**About this exercise:** From the data that follows, set down exactly the lines from the one with "Question the movie was meant to answer" through the one with "Frame 5, 06:00", counting both. Pictures stay out.

**Source information:**
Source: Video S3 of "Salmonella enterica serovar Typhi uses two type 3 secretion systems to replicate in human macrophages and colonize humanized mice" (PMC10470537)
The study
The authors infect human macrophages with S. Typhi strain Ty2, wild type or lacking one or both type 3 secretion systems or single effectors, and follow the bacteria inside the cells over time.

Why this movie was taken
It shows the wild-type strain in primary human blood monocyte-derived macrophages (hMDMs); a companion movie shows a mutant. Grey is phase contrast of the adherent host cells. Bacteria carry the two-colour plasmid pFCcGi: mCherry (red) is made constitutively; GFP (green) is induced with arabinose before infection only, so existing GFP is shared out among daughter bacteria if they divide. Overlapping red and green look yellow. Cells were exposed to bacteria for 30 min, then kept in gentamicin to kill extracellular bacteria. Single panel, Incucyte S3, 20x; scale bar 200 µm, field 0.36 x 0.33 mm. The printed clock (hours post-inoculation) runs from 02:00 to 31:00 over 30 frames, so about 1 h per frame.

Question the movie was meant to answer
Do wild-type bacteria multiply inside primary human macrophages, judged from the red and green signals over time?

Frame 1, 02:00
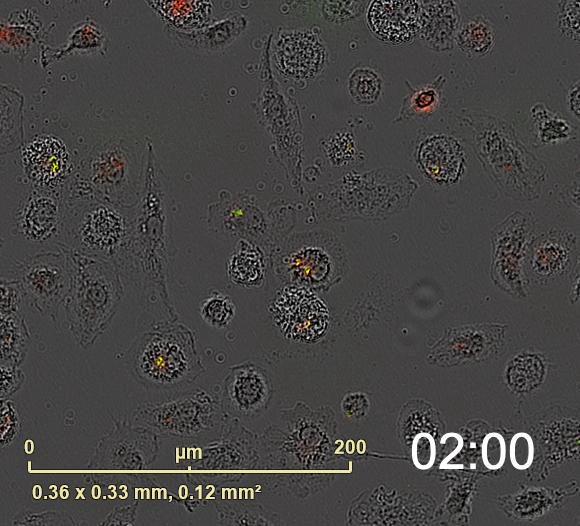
Primary human macrophages have taken up S. Typhi, and the contest between host killing and bacterial growth is just beginning. Macrophages engulf bacteria, or are invaded through the bacterial T3SS-1. The bacteria then usually sit in a vacuole that the host tries to acidify and fuse with lysosomes, while Salmonella remodels it, partly through T3SS-2. Gentamicin limits growth outside cells, so new bacteria should mostly come from intracellular division. Dividing bacteria keep making mCherry but halve their stock of pre-made GFP each generation, so replication should appear as expanding mCherry with fading GFP. Non-dividing bacteria should keep both, and killed ones should eventually lose both.

At 2 h, only a minority of macrophages hold clear bacterial signal, in one or a few compact clusters within the granular cell body. Most clusters carry both GFP and mCherry, as expected of bacteria that have divided little since induction; one is mainly GFP. Several cells, including a shrunken, spiky one, show a diffuse mCherry-channel haze without GFP. This early, that is more probably autofluorescence or debris than replicated bacteria. The macrophages range from rounded and granular to flat or elongated, the usual heterogeneity of blood-derived cultures, and most look intact.

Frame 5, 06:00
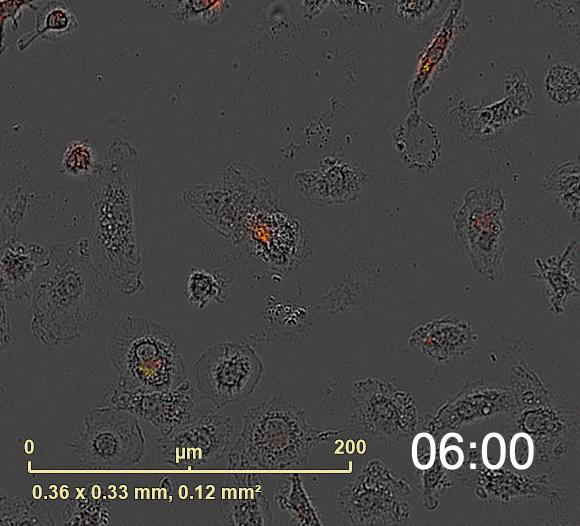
Macrophages are moving bacteria between cells and clearing damaged neighbours, while intracellular growth remains unconvincing. Near the upper right, an infected macrophage with a GFP-positive cluster is drawn toward an elongated neighbour that already has mCherry-channel haze. By 5 h it is a hollow ring tethered to that neighbour, which now holds a GFP-positive focus at its near end, and by 6 h a cluster with both reporters. Probably the neighbour engulfed part of a dying cell with its bacteria still inside, so a newly positive macrophage need not mean bacterial multiplication.

The same may have happened twice by 3 h. At the upper left, a GFP-rich macrophage is reduced to a granular trail, and the hazy macrophage beside it now carries GFP; it then contracts, and the GFP fades while the haze stays. In the centre, one of two touching infected macrophages is left as granular remnants, with bacterial specks reaching into the survivor's near side. The survivor's mCherry rises only by about a third from 2 to 6 h while its GFP-to-mCherry ratio falls by about a third, compatible with acquired bacteria, limited division or GFP loss. Fewer macrophages remain, mostly after a drop by 3 h, through death, detachment or migration.

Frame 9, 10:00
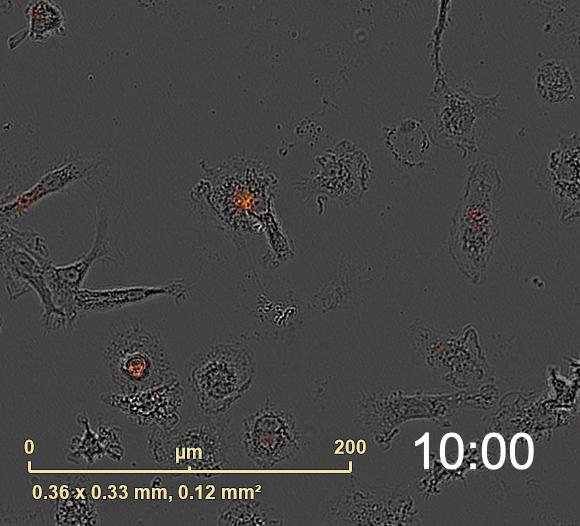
The infected macrophages stay motile and mostly hold their bacteria steady, with only a slow mCherry gain in the central cell. That cell's cluster brightens by about a fifth between 6 and 10 h and still contains GFP, so a slow start to division is possible but not proven. One small mCherry focus rides inside a macrophage at the right through four hours of reshaping without growing, consistent with bacteria that persist, or with host haze.

The sharpest change is in the lower-left macrophage. Its cell body, spread beside a clear oval until 9 h, contracts by 10 h into a small, rounded mass inside a thin skirt, and its cluster's GFP halves while mCherry stays level. Division would take longer and add mCherry, so stacking of the contracted host, focus or acid quenching fits better.

The central cluster lies beside a smooth oval, probably the host nucleus, at the base of a narrow, signal-free extension. That extension may be part of the infected cell rather than a partner, so no transfer need be assumed. The upper-right carrier's body leaves the field, but its long process stays in view, now touching a signal-free macrophage beside the old ring.

The contracted, mCherry-hazy macrophage at the upper left re-spreads and elongates, so its rounding was not death. A signal-free macrophage at the lower left does collapse.

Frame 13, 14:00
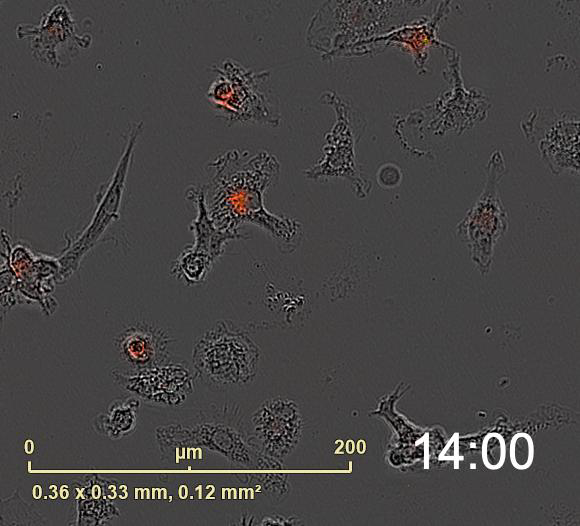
Infected macrophages crawl in and raise the field's mCherry, but the central cell's bacteria also gain signal where they are. From 11 h, two carriers enter from the top, elongate side by side, then part by 13 h. One is probably the upper-right carrier returning, because its GFP focus comes back into view along the same long process. By 14 h the other holds bright, GFP-poor mCherry streaks beside a rounded space, while the returning carrier keeps both reporters. The streaks could reflect divided bacteria, but also degraded ones, folded host membrane or mCherry released into host compartments.

The best candidate for growth is the central macrophage. Its cluster gains roughly half its mCherry again between 10 and 14 h and widens modestly, while its total GFP changes little, as expected if bacteria divide slowly and share out their old GFP. Spreading alone would widen the cluster but not add mCherry. A signal-free macrophage joins it by 12 h without visibly acquiring bacteria.

The lower-left host stays contracted. GFP reappears at 11-12 h and is weak again by 13-14 h, so its loss at 10 h was not dilution; focus, host contraction or reversible quenching fits better.

At the right, the small mCherry focus does not expand. Near it, a macrophage contacts the old ring, now an open arc, probably beginning to clear it.

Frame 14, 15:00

**Task solution:**
Question the movie was meant to answer
Do wild-type bacteria multiply inside primary human macrophages, judged from the red and green signals over time?

Frame 1, 02:00
Primary human macrophages have taken up S. Typhi, and the contest between host killing and bacterial growth is just beginning. Macrophages engulf bacteria, or are invaded through the bacterial T3SS-1. The bacteria then usually sit in a vacuole that the host tries to acidify and fuse with lysosomes, while Salmonella remodels it, partly through T3SS-2. Gentamicin limits growth outside cells, so new bacteria should mostly come from intracellular division. Dividing bacteria keep making mCherry but halve their stock of pre-made GFP each generation, so replication should appear as expanding mCherry with fading GFP. Non-dividing bacteria should keep both, and killed ones should eventually lose both.

At 2 h, only a minority of macrophages hold clear bacterial signal, in one or a few compact clusters within the granular cell body. Most clusters carry both GFP and mCherry, as expected of bacteria that have divided little since induction; one is mainly GFP. Several cells, including a shrunken, spiky one, show a diffuse mCherry-channel haze without GFP. This early, that is more probably autofluorescence or debris than replicated bacteria. The macrophages range from rounded and granular to flat or elongated, the usual heterogeneity of blood-derived cultures, and most look intact.

Frame 5, 06:00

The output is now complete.